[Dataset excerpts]
• • •
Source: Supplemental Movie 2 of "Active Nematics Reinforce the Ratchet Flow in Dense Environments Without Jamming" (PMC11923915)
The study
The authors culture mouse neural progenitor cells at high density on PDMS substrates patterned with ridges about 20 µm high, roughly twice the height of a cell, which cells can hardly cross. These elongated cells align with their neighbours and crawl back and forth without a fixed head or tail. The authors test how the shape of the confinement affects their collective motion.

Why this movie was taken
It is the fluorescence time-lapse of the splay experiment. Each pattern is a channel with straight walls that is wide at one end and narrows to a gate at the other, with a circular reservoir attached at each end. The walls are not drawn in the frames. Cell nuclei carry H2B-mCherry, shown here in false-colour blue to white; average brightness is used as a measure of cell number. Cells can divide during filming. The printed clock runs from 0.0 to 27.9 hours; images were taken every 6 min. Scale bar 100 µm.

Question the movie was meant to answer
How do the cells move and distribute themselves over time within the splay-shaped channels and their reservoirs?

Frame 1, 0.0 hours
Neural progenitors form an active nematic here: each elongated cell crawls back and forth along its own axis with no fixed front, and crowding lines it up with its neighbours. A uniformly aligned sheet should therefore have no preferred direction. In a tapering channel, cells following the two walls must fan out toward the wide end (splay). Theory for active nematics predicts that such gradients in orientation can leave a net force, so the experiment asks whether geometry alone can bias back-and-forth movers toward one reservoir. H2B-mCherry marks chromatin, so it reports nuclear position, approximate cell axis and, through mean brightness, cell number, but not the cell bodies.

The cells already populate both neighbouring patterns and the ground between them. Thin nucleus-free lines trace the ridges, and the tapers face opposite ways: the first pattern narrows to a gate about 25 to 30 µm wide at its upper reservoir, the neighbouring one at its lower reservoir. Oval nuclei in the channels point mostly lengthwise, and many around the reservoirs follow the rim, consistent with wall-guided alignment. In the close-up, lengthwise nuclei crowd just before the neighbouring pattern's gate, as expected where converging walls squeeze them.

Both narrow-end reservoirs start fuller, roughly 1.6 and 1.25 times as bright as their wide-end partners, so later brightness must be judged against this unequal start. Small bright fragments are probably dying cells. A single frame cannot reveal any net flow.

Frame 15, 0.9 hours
• • •
WHAT NEEDS TO BE DONE:
Nothing in the records may be left out; transcribe all of them exactly.

TASK SOLUTION:
Source: Supplemental Movie 2 of "Active Nematics Reinforce the Ratchet Flow in Dense Environments Without Jamming" (PMC11923915)
The study
The authors culture mouse neural progenitor cells at high density on PDMS substrates patterned with ridges about 20 µm high, roughly twice the height of a cell, which cells can hardly cross. These elongated cells align with their neighbours and crawl back and forth without a fixed head or tail. The authors test how the shape of the confinement affects their collective motion.

Why this movie was taken
It is the fluorescence time-lapse of the splay experiment. Each pattern is a channel with straight walls that is wide at one end and narrows to a gate at the other, with a circular reservoir attached at each end. The walls are not drawn in the frames. Cell nuclei carry H2B-mCherry, shown here in false-colour blue to white; average brightness is used as a measure of cell number. Cells can divide during filming. The printed clock runs from 0.0 to 27.9 hours; images were taken every 6 min. Scale bar 100 µm.

Question the movie was meant to answer
How do the cells move and distribute themselves over time within the splay-shaped channels and their reservoirs?

Frame 1, 0.0 hours
Neural progenitors form an active nematic here: each elongated cell crawls back and forth along its own axis with no fixed front, and crowding lines it up with its neighbours. A uniformly aligned sheet should therefore have no preferred direction. In a tapering channel, cells following the two walls must fan out toward the wide end (splay). Theory for active nematics predicts that such gradients in orientation can leave a net force, so the experiment asks whether geometry alone can bias back-and-forth movers toward one reservoir. H2B-mCherry marks chromatin, so it reports nuclear position, approximate cell axis and, through mean brightness, cell number, but not the cell bodies.

The cells already populate both neighbouring patterns and the ground between them. Thin nucleus-free lines trace the ridges, and the tapers face opposite ways: the first pattern narrows to a gate about 25 to 30 µm wide at its upper reservoir, the neighbouring one at its lower reservoir. Oval nuclei in the channels point mostly lengthwise, and many around the reservoirs follow the rim, consistent with wall-guided alignment. In the close-up, lengthwise nuclei crowd just before the neighbouring pattern's gate, as expected where converging walls squeeze them.

Both narrow-end reservoirs start fuller, roughly 1.6 and 1.25 times as bright as their wide-end partners, so later brightness must be judged against this unequal start. Small bright fragments are probably dying cells. A single frame cannot reveal any net flow.

Frame 15, 0.9 hours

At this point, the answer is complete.